“阿福,景耀还在西院那边?”
由于牛大刚死去的打击,这些天陆景耀一直都躲在那边。
牛大刚生前正好也住在西院一座小院子里,于是陆景耀干脆把自己关进去。
陆福低声应道:“是的老爷,要不要我再去劝劝景耀少爷?”
他早就安慰过好几次了,他知道人一旦受了太大的打击,除非自己愿意走出来,否则谁来也没用。
陆云沉默了一会才缓缓开口:“三天后,让他来见我。”
陆福:“是,老爷。”
西院那座小院子里,一个头发乱糟糟的年轻人坐在廊下望着天空发呆。
他一直在想着牛大刚和那些死去的军兵,如果自己当时没有让牛大哥下一楼,是不是一切都不会发生。
就这样,时间逐渐流逝,直到夜幕降临,靠近西院高墙的树木上,一道黑影轻飘飘地落下地面。
那身影穿着一身灰白色的长袍,这位法空长老已经在这里站了一整天。
从早上那帮信徒在陆家千米外闹事开始,他就顺利潜入到陆家,然后躲在这棵树的上面。
“换班了,辛苦你们了!”
不远处的走道上,十几个实弹的男人正在交接。
由于陆景耀这段时间住在西院,防卫比平时多了一倍。
可人再多也有盲区,法空长老找到了那个破绽,他隐藏在树木草丛的阴影里,眯着眼打量远处那些走动的身影。
这时,三个换好班的男人正朝这边走来,他们说说笑笑,脚步散漫,枪斜挎在肩上,谁也没往树丛这边看一眼。
更远处还能看到不少巡逻的暗哨,眼睛一刻不停地扫视着四周。
见到这一幕后,法空长老低声喃喃:“这里居然有这么严密的保护……难道有什么重要的人物?”
他来这里之前,只知道陆家是陆云的住处,守卫极其森严,要不是早上派了大量的信徒去外面搞事,吸引所有人的注意力,自己也很难潜入进来。
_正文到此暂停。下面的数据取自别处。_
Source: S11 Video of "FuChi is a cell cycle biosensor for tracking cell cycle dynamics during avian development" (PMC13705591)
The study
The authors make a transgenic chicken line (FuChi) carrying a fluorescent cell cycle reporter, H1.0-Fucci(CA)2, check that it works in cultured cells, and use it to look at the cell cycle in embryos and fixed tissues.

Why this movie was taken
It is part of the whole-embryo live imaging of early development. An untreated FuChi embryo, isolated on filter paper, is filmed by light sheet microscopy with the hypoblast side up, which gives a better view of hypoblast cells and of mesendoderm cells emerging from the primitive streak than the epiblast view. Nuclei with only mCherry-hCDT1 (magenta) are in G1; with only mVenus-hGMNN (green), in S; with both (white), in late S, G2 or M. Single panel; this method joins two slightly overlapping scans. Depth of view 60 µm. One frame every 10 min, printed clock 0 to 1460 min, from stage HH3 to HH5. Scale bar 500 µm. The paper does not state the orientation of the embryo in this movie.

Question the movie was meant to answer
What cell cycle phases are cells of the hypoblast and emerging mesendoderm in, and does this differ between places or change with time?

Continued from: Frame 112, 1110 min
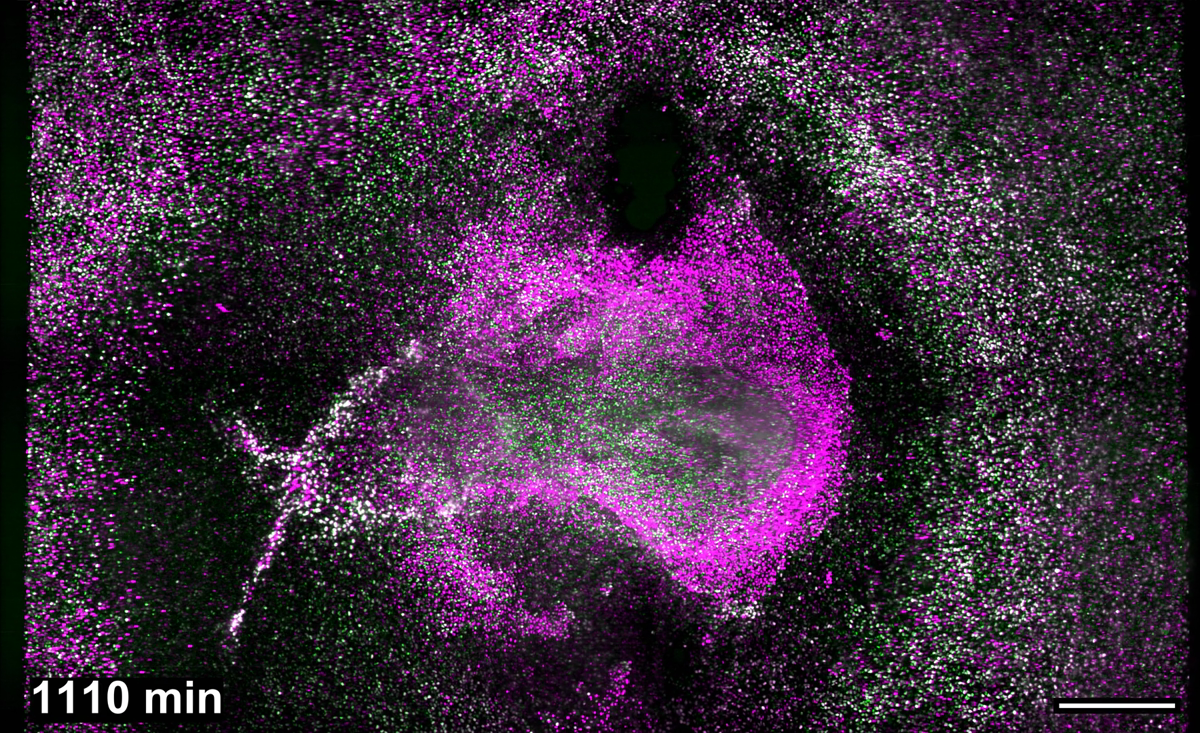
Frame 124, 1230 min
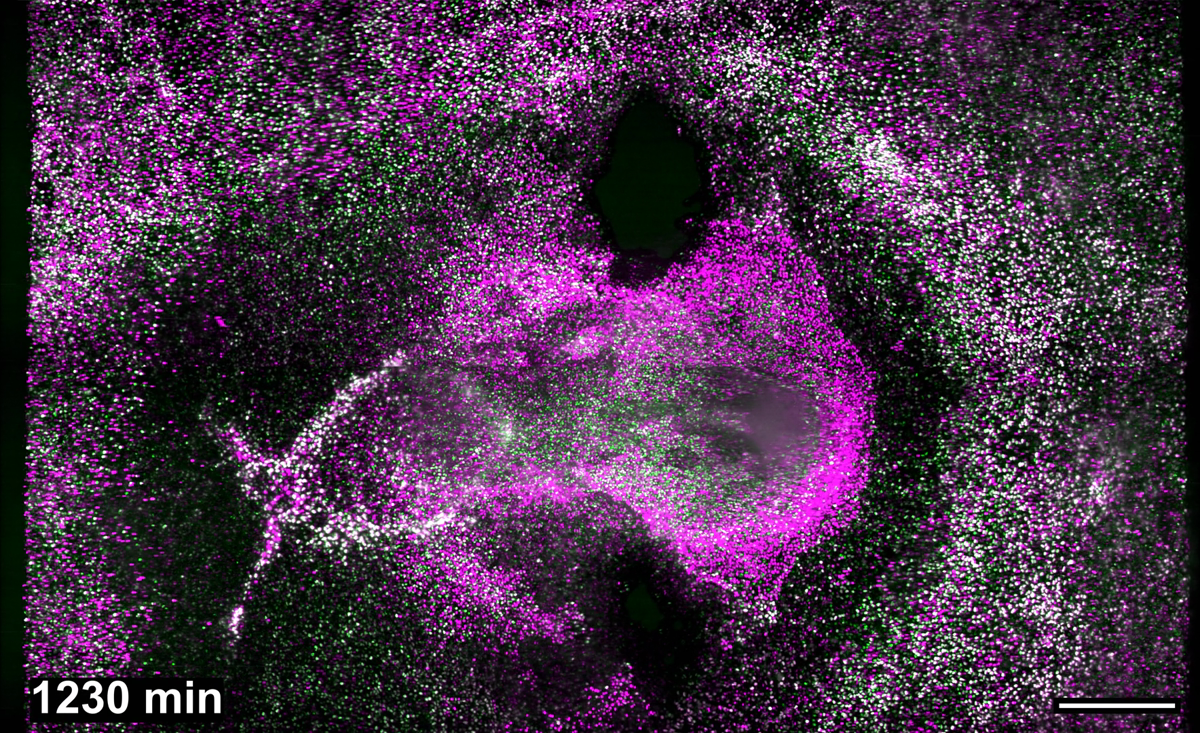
The blastoderm keeps tearing along its weak flanks. The reopened gap grows steadily from about 300 by 650 µm to 500 by 760 µm, and from about 1210 min a smaller nucleus-free hole opens in the thinned tissue of the opposite flank. Two failures on opposite sides point to tension across the whole sheet, probably from outward pull at the blastoderm edge.

The front moves out by about 80–100 µm, fastest early on. Cells just beyond it move about 60–70 µm and the rear junction shifts the opposite way, so stretching still explains most of the advance, with perhaps a little spreading of the sheet itself. Margin cells stay mostly in G1 even where the sheet thins beside the hole, so their state is stable under stretch.

Late S/G2/M cells along the rear arms align into sharper lines, consistent with a tensed sheet edge. Behind the front, a diffuse zone without resolvable nuclei expands; tissue there, perhaps thickening axial mesoderm or neural plate, may be bulging out of focus, so its phases cannot be read.

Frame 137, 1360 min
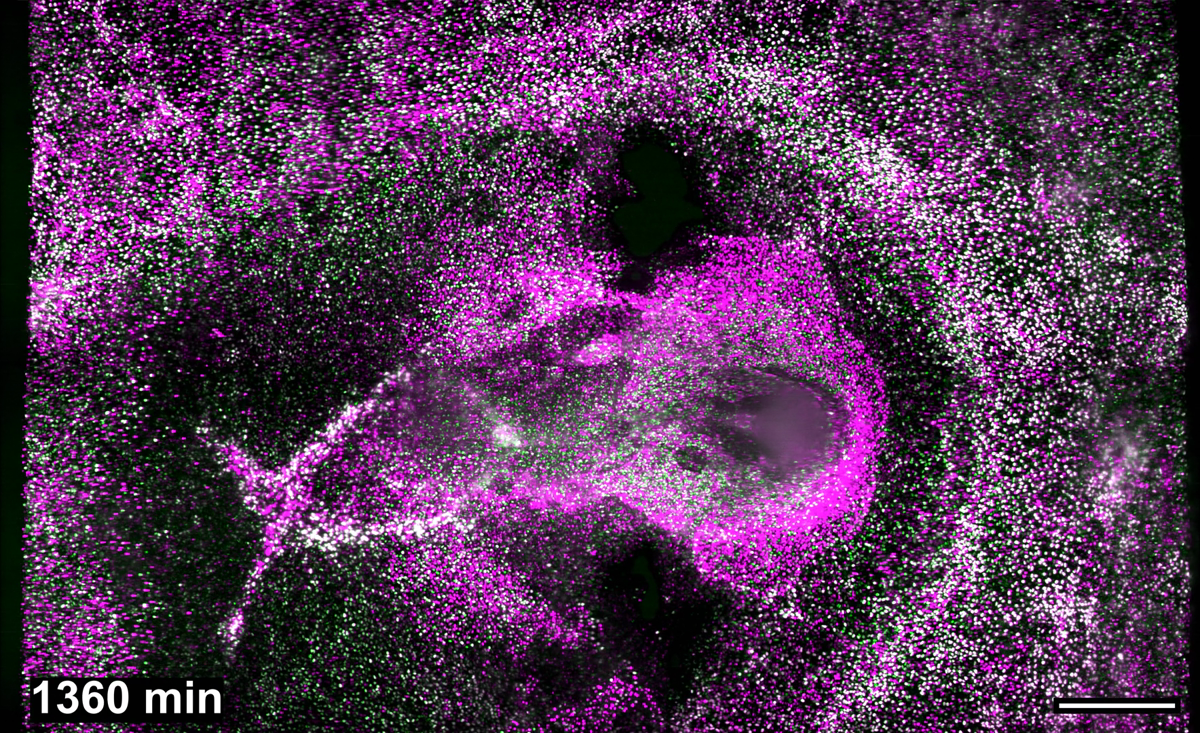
The blastoderm is repairing its flanks again, so the progressive tearing I described has reversed. The larger hole changes little until about 1270 min, then shrinks to roughly 400 by 525 µm. Its peripheral edge moves inward by about 200 µm while the edge beside the domain stays nearly still. By 1360 min the hole is lobed, which suggests uneven closure, with tissue probably advancing locally rather than one smooth contractile ring tightening. The opposite hole enlarges a little until about 1250 min, then narrows toward a slit.

The domain's lateral corners retract, narrowing it by about 150 µm, while its front advances only about 50–65 µm. Release of lateral tension could explain this, as could convergence of the tissue itself. Margin cells stay mostly in G1 through this narrowing, as they did through stretch, so their state does not simply follow crowding.

Behind the front, the zone without resolvable nuclei gains a sharp, arched anterior border. Together with clearer ridges alongside the midline, this suggests buckling or the start of head folding, though depth remains uncertain.

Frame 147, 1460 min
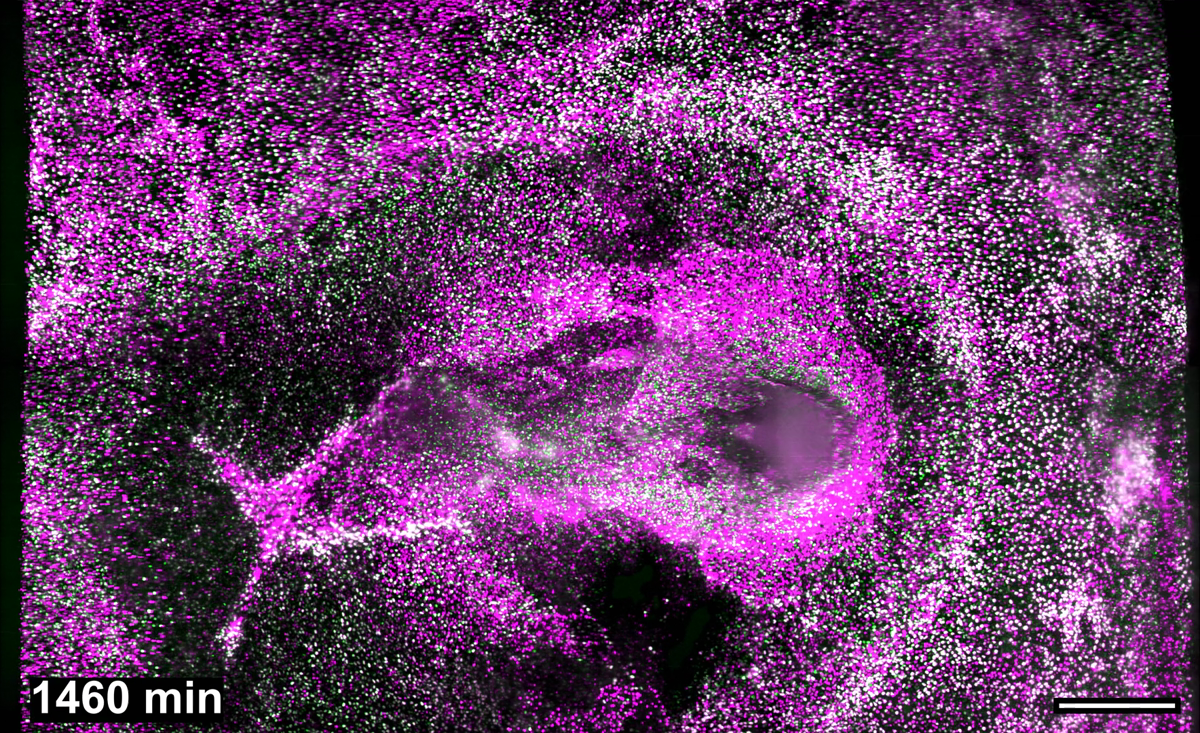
The blastoderm finishes repairing one flank while the opposite flank fails again. The larger hole fills mainly from its peripheral side, whose edge moves about 300 µm toward the domain by 1410 min. A small nucleus-free remnant persists then, and by about 1430 min sparse, dim, mostly mCherry-positive nuclei occupy the space. Their dimness suggests a thin or deeper layer, so I cannot tell whether cells crawled in or the underlying tissue rose into view. The opposite slit widens early, then partly fills by 1460 min, correcting my impression that both flanks were healing. The sheet apparently stays near its mechanical limit, with tension probably shifting between flanks.

The front advances only about 45 µm, and the arched, unresolved zone behind it moves forward by about the same amount, so the ventral belt between them keeps its width. The zone is carried with the sheet rather than pushing through it, which gives no added support to a head fold.

Margin cells remain mostly in G1, but double-positive cells become more frequent among them, near 30% in the frontmost belt; some may be re-entering the cycle, though both reporters now brighten across the field. Double-positive nuclei dominate the area opaca beyond. Across the movie, phase therefore differs by region, and the ventral sheet's G1 bias arises with time.

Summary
During gastrulation, epiblast cells ingress through the streak, and emerging endoderm displaces the hypoblast. At 0 min most area pellucida cells are in S, area opaca cells are more often double-positive, and mCherry-positive cells cluster at one end of the streak and along parts of the area opaca border. By 220 min a sharply bounded, rounded domain, probably mesendoderm, has formed; it is S-rich, with double-positive late S/G2/M cells at its margin. These crowd into a rim by 410 min as gaps open on both flanks and the domain's flared rear thins and flows away from the front. From about 470 min G1 cells accumulate in the rim and then inward, and the gaps, largest near 480–570 min, begin to close. By 790 min a G1-rich belt surrounds a more S-rich interior, and the sheet has widened. After 1060 min the flanks reopen and heal unevenly while the domain lengthens and then narrows. Double-positive cells line arms at its rear and a crescent beyond its front. By 1460 min an arched, unresolved zone lies behind the front. I suggested head folding, but the stated end stage, HH5, precedes the usual head fold, and the zone only moves with the sheet, so buckling is at least as likely.

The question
The movie answers partly. Phase clearly differs by place and time: S dominates the area pellucida at 0 min, late S/G2/M marks the domain's margin at 220 min, and G1 predominates in that margin from 790 min, peaking near 90% of the frontmost cells at 1110 min and still about 70% at 1460 min. The interior keeps more S cells, while the rear arms and the area opaca beyond the front are mostly double-positive. It does not securely assign these phases to hypoblast or mesendoderm, because no lineage marker is present and epiblast may enter the imaged depth. It also cannot separate long G1 from cell replacement, since single cells are not followed. Field-wide brightness changes too: mVenus falls until about 540 min, then roughly doubles, while mCherry rises about fourfold and saturates in places by the end. Early bleaching, reporter build-up, depth or display could contribute, so local contrasts are safer than absolute proportions.

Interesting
1. Margin cells remain mostly in G1 while their sheet widens, stretches and narrows (790–1460 min). G1 may follow endoderm fate rather than crowding or tension. I am moderately confident of the persistence, less so of the cause. Single-cell tracking with EdU pulses and SOX17 staining, plus controlled stretch, would test this.

2. A faint branching ridge at the domain's rear, visible by about 330 min, becomes a three-armed line by 600 min, and double-positive cells thicken and branch it by 1110 min. It could be a tissue boundary holding cells in G2, or a fold stacking nuclei. The pattern is clear; its identity is uncertain. Optical sections, phospho-histone H3 and hypoblast or endoblast markers would help.

3. The flanks open, close and reopen, with a nucleus-free hole at 1110 min that is filled by 1460 min, as the opposite flank fails again. This suggests tension near the sheet's mechanical limit, perhaps from mounting or from edge cells, which are known to hold the blastoderm under tension as they crawl (PMC9490332). I am fairly sure of the gaps, unsure of the cause. Membrane imaging, laser cuts, edge detachment and myosin inhibition could separate tearing, lifting and repair.

想到这里,法空长老那张枯瘦的脸上皱纹挤在一起,嘴角缓缓勾起一丝笑意:“有趣。”
接着,他缓缓从怀里掏出一根白色莲花蜡烛,上面刻满了细密的符文。
“以我之血,招神。”
十几滴精血从法空长老的指尖滴落在蜡烛上,随即迅速渗入那些符文的纹路里。
然后他迅速取出一张白色符箓,那符箓薄如蝉翼,上面画着一朵花瓣层层叠叠,栩栩如生的白色莲花,
只见法空长老指尖一弹,符箓无火自燃,他把那团火焰凑近蜡烛的灯芯。
火苗亮了,恍惚间一道似莲非莲、似影非影的阴魂裹在朦胧白光中浮现出来。
法空长老抬头看着空中那道阴魂,枯瘦的脸上露出满意的笑容,接着他的手指轻轻一抬,低声道:“去。”
那道阴魂无声无息地飘了出去,朝着前面那三个巡逻的男人飘去。
微风掠过,远处那原本还十分精神的三个巡逻男人,他们忽然间感到一阵阴寒阵风袭来。
同一时间,这三个男人的瞳孔里倒映出一张恐怖狰狞的鬼脸。
就这样,他们的眼神瞬间涣散得像是被抽走了灵魂,这三人机械地迈开脚步,一步一步走到法空长老的面前。
法空长老看着这三具被操控的躯壳残忍一笑,他伸出枯瘦的双手,左右五根手指像铁钉一样贯穿其中两人坚硬的头颅。